------ Input for this task ------

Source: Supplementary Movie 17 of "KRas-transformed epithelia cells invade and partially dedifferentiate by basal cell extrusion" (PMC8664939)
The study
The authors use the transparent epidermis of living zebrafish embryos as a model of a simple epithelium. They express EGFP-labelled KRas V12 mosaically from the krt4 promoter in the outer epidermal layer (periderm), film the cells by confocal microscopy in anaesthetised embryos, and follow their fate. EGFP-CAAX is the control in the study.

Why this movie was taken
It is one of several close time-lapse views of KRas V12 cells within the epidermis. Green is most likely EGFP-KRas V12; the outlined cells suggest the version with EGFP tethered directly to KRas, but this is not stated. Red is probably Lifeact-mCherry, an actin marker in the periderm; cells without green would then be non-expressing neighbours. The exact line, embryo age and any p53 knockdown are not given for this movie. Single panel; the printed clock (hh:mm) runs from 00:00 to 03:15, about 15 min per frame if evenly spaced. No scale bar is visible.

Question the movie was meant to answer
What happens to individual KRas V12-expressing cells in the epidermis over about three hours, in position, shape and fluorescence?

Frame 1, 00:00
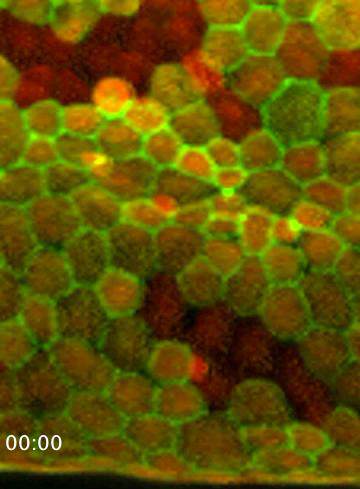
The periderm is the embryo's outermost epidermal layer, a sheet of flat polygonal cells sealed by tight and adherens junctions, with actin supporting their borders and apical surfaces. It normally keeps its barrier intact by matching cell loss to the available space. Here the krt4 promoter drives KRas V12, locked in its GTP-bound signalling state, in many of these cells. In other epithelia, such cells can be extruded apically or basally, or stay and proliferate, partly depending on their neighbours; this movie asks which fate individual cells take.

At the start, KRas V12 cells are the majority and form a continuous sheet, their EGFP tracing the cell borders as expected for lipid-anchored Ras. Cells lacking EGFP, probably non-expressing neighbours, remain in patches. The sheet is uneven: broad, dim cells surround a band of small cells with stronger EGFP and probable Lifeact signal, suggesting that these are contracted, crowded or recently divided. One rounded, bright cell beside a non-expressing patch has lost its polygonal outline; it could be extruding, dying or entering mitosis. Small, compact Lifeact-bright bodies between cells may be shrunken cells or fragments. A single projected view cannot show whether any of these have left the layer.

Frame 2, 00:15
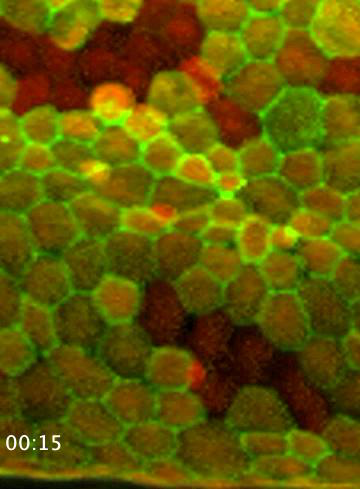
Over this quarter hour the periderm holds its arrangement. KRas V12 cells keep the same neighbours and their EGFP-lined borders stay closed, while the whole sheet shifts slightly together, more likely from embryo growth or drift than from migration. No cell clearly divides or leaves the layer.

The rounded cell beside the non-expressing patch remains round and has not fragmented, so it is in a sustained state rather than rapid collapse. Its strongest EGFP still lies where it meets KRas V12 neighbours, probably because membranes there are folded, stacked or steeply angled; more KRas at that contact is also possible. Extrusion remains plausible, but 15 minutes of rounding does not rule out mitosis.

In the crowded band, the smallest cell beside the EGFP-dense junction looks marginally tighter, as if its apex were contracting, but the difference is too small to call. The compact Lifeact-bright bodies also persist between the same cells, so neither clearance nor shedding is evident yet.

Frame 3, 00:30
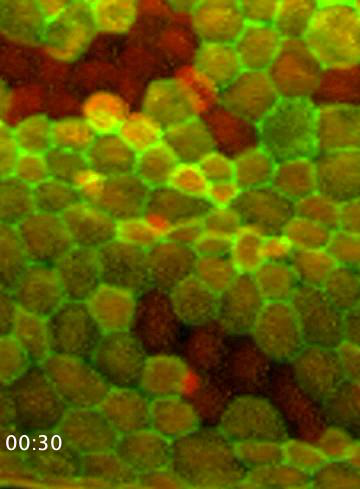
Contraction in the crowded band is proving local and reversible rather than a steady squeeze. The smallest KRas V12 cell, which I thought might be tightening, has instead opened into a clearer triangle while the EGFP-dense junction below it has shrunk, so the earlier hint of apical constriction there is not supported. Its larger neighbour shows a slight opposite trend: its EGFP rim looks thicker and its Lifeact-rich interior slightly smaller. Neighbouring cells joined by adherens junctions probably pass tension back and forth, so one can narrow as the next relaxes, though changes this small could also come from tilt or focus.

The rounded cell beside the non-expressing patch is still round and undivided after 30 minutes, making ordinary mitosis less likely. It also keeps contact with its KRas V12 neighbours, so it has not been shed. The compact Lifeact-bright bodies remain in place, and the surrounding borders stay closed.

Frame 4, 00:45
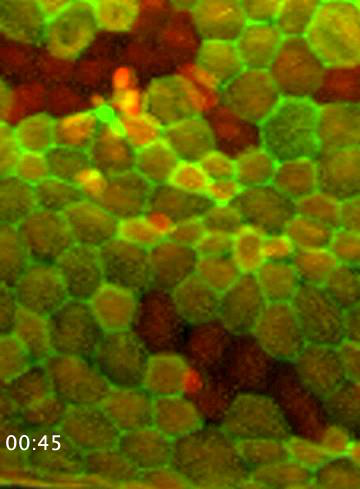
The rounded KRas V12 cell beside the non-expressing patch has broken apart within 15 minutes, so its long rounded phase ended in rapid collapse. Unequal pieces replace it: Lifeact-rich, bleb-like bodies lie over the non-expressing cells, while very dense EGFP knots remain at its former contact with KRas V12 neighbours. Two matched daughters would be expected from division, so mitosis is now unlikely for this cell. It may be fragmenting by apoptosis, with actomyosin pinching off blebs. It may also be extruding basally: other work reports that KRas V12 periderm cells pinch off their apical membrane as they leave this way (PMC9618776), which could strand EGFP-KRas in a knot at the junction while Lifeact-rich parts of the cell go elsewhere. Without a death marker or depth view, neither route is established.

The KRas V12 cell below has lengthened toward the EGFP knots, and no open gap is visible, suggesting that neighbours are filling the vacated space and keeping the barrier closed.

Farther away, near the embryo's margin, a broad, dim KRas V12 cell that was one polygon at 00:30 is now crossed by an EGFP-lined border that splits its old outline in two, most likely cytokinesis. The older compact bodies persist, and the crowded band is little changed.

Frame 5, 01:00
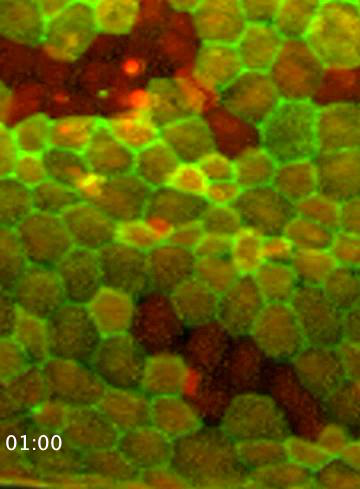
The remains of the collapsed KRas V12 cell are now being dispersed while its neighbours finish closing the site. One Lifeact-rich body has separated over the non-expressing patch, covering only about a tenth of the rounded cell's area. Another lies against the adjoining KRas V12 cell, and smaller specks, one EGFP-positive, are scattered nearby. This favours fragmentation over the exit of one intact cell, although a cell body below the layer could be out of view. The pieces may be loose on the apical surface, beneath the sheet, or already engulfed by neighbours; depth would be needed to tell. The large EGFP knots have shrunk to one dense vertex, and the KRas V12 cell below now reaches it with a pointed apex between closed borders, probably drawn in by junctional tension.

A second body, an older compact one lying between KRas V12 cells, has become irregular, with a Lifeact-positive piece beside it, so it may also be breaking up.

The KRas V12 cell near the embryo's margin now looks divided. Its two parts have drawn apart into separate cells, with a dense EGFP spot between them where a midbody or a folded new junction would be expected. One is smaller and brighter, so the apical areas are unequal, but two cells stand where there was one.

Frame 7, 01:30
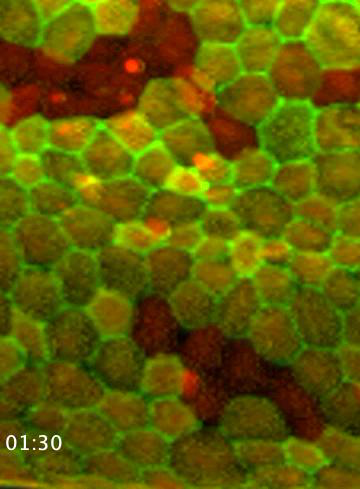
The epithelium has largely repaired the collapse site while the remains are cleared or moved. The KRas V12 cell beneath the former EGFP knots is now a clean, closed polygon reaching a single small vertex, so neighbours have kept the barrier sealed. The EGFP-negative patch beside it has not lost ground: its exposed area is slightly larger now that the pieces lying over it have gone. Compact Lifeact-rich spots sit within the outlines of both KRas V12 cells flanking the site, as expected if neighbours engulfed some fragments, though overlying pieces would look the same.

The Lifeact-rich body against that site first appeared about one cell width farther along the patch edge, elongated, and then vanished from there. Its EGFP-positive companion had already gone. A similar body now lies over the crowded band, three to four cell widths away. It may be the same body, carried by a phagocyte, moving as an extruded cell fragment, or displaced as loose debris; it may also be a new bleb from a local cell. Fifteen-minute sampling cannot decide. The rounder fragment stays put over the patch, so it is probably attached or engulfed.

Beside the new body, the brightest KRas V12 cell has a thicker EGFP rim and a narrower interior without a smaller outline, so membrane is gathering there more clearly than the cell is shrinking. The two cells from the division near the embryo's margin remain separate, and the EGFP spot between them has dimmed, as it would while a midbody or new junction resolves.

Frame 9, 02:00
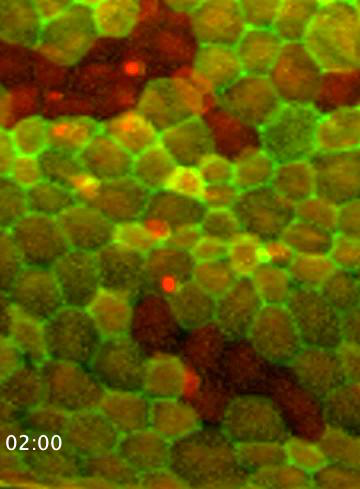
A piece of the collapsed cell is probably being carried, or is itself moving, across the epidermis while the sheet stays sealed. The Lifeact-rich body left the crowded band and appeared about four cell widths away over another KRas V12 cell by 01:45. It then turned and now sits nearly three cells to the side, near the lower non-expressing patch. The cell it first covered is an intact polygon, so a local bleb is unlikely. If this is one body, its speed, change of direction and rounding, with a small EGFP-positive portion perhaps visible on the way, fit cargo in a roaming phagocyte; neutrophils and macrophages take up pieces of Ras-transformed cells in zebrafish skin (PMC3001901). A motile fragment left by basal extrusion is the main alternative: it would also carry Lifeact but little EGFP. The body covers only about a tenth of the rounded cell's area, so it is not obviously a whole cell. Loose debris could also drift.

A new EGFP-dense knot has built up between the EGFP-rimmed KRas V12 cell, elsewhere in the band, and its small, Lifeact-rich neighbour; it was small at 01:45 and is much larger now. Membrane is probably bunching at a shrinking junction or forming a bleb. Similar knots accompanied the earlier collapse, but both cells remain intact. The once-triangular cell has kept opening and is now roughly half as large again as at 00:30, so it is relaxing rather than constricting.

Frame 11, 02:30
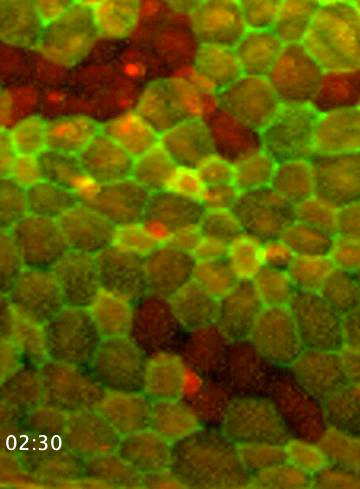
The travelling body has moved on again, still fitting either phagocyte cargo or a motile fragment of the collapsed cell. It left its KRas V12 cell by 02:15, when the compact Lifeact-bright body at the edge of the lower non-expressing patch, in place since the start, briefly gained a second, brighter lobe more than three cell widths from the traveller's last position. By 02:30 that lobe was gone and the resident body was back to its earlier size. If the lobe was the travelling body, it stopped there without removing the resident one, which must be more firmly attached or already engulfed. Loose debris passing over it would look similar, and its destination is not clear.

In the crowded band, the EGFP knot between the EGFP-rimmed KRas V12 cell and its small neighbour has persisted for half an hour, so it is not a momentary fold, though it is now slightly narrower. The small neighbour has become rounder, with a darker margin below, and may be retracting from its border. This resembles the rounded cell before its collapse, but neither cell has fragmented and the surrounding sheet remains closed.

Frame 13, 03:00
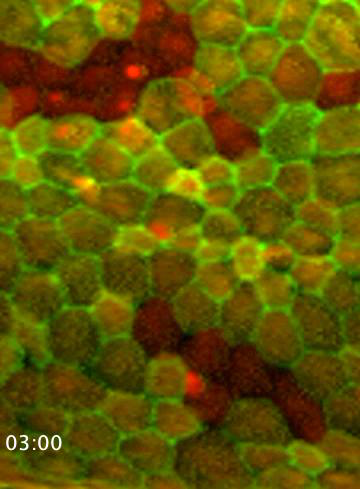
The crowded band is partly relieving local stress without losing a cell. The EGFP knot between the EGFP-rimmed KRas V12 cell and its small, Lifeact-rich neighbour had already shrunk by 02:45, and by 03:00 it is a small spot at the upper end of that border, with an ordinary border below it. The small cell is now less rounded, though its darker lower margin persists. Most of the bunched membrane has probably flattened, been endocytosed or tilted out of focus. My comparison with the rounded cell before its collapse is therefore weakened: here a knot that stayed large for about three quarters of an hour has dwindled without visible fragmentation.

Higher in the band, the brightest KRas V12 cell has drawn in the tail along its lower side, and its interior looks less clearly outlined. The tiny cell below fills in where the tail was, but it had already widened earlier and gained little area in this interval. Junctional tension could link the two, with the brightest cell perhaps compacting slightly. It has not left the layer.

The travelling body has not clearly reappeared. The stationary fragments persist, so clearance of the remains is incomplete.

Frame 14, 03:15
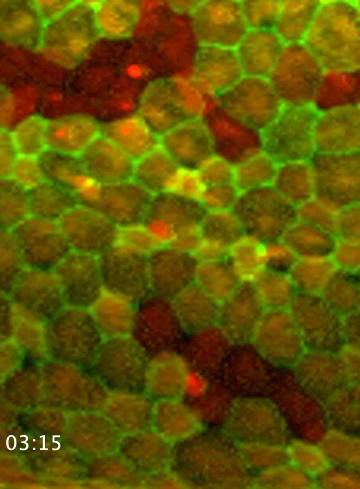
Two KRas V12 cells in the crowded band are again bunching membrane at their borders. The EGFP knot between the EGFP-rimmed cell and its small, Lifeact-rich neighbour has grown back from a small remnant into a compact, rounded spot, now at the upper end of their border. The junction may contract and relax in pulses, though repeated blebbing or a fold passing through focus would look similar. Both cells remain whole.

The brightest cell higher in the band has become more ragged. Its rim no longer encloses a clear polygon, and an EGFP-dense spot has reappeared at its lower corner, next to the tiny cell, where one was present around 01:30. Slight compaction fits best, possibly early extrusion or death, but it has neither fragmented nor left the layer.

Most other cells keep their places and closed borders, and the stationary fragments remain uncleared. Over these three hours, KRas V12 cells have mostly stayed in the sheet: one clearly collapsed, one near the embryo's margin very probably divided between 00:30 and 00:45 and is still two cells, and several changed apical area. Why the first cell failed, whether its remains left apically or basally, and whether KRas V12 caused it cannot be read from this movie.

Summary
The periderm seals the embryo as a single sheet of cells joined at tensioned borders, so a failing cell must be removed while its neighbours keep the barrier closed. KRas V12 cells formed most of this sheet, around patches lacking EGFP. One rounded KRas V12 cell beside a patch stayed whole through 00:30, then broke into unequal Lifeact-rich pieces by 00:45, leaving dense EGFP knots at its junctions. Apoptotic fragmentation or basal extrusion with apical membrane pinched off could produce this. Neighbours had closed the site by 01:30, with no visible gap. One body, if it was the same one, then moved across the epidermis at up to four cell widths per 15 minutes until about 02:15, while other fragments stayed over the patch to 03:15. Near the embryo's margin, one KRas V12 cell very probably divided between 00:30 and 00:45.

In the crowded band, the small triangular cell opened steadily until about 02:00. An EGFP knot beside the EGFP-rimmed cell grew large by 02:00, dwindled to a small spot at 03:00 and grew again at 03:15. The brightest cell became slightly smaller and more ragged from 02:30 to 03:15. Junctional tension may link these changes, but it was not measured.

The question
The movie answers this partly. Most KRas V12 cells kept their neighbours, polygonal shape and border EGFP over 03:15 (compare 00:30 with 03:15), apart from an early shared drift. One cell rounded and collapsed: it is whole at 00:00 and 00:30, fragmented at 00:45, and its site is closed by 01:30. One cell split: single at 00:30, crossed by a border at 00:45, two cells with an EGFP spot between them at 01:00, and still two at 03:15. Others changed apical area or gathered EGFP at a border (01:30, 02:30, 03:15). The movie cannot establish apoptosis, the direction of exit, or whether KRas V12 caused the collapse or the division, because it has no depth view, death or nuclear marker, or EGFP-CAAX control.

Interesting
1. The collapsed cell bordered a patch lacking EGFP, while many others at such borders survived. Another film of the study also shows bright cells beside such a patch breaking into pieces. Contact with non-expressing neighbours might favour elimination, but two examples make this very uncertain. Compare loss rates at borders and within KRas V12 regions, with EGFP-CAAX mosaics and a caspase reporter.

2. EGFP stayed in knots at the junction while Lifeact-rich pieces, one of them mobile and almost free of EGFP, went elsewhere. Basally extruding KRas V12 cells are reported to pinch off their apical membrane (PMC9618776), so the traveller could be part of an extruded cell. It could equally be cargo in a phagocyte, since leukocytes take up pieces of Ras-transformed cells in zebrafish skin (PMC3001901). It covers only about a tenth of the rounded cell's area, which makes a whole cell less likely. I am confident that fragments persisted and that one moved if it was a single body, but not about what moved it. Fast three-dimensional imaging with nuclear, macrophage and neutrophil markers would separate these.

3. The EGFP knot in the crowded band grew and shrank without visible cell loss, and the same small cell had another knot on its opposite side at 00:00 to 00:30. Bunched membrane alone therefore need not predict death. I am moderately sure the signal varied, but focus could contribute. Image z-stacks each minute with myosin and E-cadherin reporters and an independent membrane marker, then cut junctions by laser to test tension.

------

- [Goal of the exercise]:
The answer must be all the lines above that hold the word "epidermal".

- [Exercise solution]:
The authors use the transparent epidermis of living zebrafish embryos as a model of a simple epithelium. They express EGFP-labelled KRas V12 mosaically from the krt4 promoter in the outer epidermal layer (periderm), film the cells by confocal microscopy in anaesthetised embryos, and follow their fate. EGFP-CAAX is the control in the study.
The periderm is the embryo's outermost epidermal layer, a sheet of flat polygonal cells sealed by tight and adherens junctions, with actin supporting their borders and apical surfaces. It normally keeps its barrier intact by matching cell loss to the available space. Here the krt4 promoter drives KRas V12, locked in its GTP-bound signalling state, in many of these cells. In other epithelia, such cells can be extruded apically or basally, or stay and proliferate, partly depending on their neighbours; this movie asks which fate individual cells take.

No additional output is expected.